EXERCISE PROMPT:
The exercise asks you to copy every line below in which "authors" appears.

Data excerpts:
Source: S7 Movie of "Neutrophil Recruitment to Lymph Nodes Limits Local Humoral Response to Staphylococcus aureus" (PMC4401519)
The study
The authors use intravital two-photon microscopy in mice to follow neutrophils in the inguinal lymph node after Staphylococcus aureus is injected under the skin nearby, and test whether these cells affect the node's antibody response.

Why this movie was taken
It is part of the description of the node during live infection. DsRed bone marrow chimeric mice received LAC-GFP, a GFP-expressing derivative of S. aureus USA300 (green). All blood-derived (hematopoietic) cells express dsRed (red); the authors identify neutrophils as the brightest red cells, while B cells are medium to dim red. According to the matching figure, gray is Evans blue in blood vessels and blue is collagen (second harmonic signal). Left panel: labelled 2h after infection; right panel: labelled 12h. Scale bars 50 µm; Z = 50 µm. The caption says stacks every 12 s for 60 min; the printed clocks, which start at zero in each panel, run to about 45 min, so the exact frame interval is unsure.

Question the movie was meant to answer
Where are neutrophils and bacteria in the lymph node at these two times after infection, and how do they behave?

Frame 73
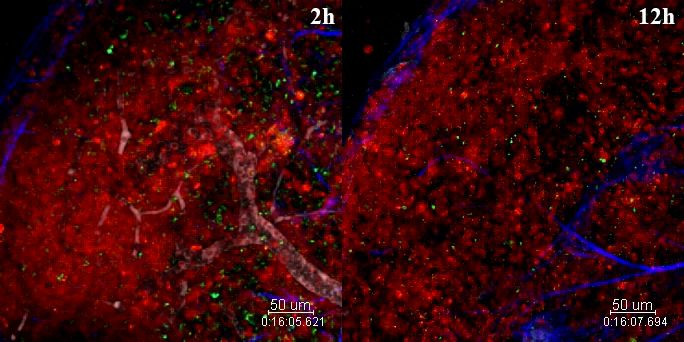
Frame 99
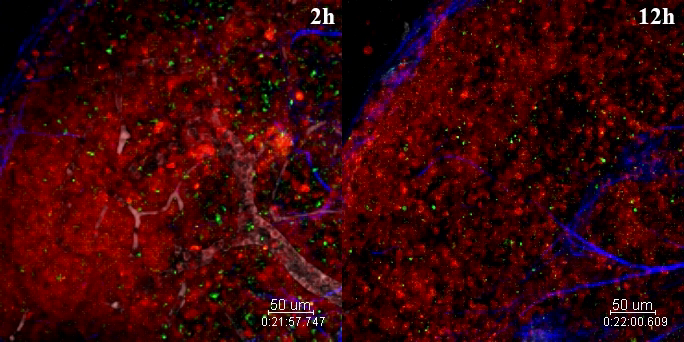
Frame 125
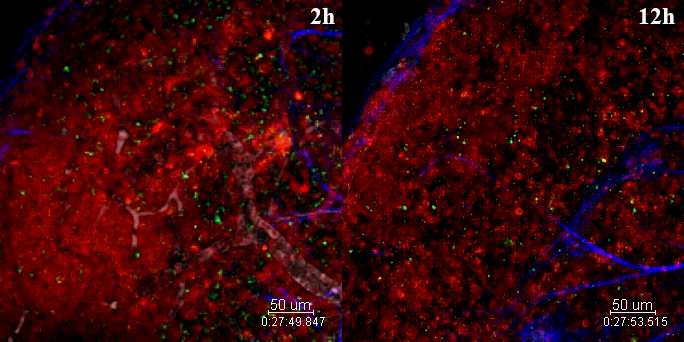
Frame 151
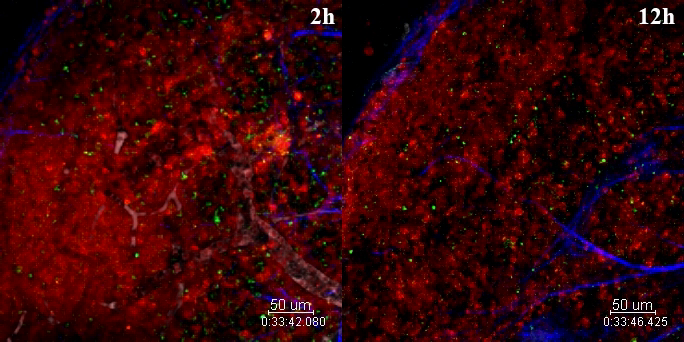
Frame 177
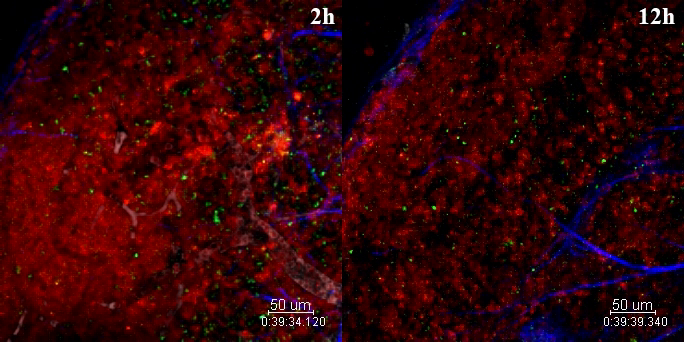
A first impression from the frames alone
A fixed S. aureus cluster seems to gain dsRed when a crawling cell passes, a candidate uptake event. Frames show: this cluster is mostly GFP-only up to about frame 58. At frame 63 the stretched bright dsRed cell lies against it, and from frames 63-75 to the end most sampled frames show GFP and dsRed mixed there, with the cluster still in place. Inference: a phagocyte, possibly the passing neutrophil, may have engulfed the bacteria, left membrane on them, or handed them to a resident cell. The notes followed the cell but not what happened to the bacteria beside it. Alternative: depth drift brought dim dsRed cells over the cluster, since nearby dsRed also changes with time.

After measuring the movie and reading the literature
Bacterial clump's red tint predates the passing cell
One clump of green bacteria in an infected mouse lymph node looks yellow after a red immune cell crawls past, but in none of its three specks did red step up unusually at the passage, and the one speck that reddened had done so about four minutes earlier.

Tests that would settle uptake, separate z-planes and an outside-only bacterial stain, cannot be run on this projected movie. The test that can be run went against the claim: red did not step up when the cell passed, in 0 of 3 specks.

The first reader saw a clump of GFP S. aureus near a collagen fibre tip in the 2h panel turn mixed red-green after a stretched bright dsRed cell passed, and suggested uptake, membrane deposit or hand-over.

The cell is real. It goes past in frames 58-78, beside the three specks A, B and C, not over them; its segmented edge stays about 7-8 µm from their centres in projection. The timing is wrong for the claim. Only B carries extra red. It had some in the first frames and climbed from +18 to +42 above its surroundings at frames 41-48, about four minutes before the cell was alongside. Red and green at B rose together. During passage B was slightly lower; afterwards it was +46 to +49, then it declined to +9. Against 262 unvisited spots, B's change to frames 71-90 is ordinary (48 equal or exceed it), and A and C lost red excess. The passing cell gained no green at the clump. The measurement does detect a true overlap: at a neighbouring site a red cell raises the excess to +37 and it returns to +2.

The appearance has a simple source: background red rises and structures drift sideways and fade, including a capillary, so the green and red layers of a 50-µm projection change their overlay. That depth drift is the cause is inferred. Spots already rich in red are common: 24% of 275 unvisited.

Three things speak against a wholly dull reading. B's rise before the passage is unusual for its neighbourhood (1 of 65 nearby controls equal it), so a dim cell may have arrived earlier. The red fraction of the clump rose more than in nearly all controls up to frames 63-90. And speck A lost its GFP more completely than all but 2 of 262 controls at that time. Yet A's fade began before the passage, 14 of 262 controls fade as much at some time, and A was singled out after looking.

The source paper already shows neutrophils carrying these bacteria (Fig 3) and taking up bioparticles (Fig 2, S2 Fig). Carriage of influenza particles by node neutrophils was shown with volumetric proof elsewhere. For this one clump, nothing new is established.

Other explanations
1. Uptake, deposit or hand-over by the passing cell: about 4%. Needs red gain at contact (0 of 3 specks) or GFP gain in the cell (none); single planes unavailable.
2. Speck A removed or its GFP quenched by the passing cell: about 6%. For: strong fade, 2 of 262 controls at that time, steepest after passage. Against: peak falls beforehand, 109, 88, 68, 55, 43, 15, 5; the capillary fades over the same period; the cell does not become greener; 14 of 262 controls fade as much at some time; A was picked after looking.
3. A different, dim dsRed cell reached B at frames 41-48: about 12%. It fits B's early local rise; against, G rose with R and no distinct cell is resolved.
4. Codec colour bleeding alone: about 3%. Specks are 2-4 px and red excess correlates with G at B (r=0.59), but A and C stay without red excess.

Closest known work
Nearest: PMC4401519 (source; opened passages, figures, S8): same tissue and bacteria, neutrophil uptake and carriage shown in general, not at this clump. PMC6881817 (opened passages): lymph node neutrophils phagocytose and transport inactivated influenza virus, with volumetric proof of internalisation; different agent, and no such proof here. PMC8231499 (opened passages): location of lymph-derived neutrophils in nodes, not uptake at a fixed clump. PMC9900177 (abstract only): S. aureus GFP is quenched in phagolysosomes, a lead for speck A. Left as new: nothing established.

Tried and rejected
Peak-hopping tracker: both target ROIs jumped onto B and gave a false gain (+19, +38). Centroid trackers slid between specks. Replaced by fixed drift-corrected ROIs for target and controls. Change-point scan of B gave frame 142, a late fall, not the passage. First registration script failed. The amber site as target: mixed from the start, so used as positive control. My earlier draft put B's rise 7-8 min before contact; the printed clock gives about 4 min. Searches for hand-over or trogocytosis in nodes gave no direct match.

EXERCISE RESULT:
The authors use intravital two-photon microscopy in mice to follow neutrophils in the inguinal lymph node after Staphylococcus aureus is injected under the skin nearby, and test whether these cells affect the node's antibody response.
It is part of the description of the node during live infection. DsRed bone marrow chimeric mice received LAC-GFP, a GFP-expressing derivative of S. aureus USA300 (green). All blood-derived (hematopoietic) cells express dsRed (red); the authors identify neutrophils as the brightest red cells, while B cells are medium to dim red. According to the matching figure, gray is Evans blue in blood vessels and blue is collagen (second harmonic signal). Left panel: labelled 2h after infection; right panel: labelled 12h. Scale bars 50 µm; Z = 50 µm. The caption says stacks every 12 s for 60 min; the printed clocks, which start at zero in each panel, run to about 45 min, so the exact frame interval is unsure.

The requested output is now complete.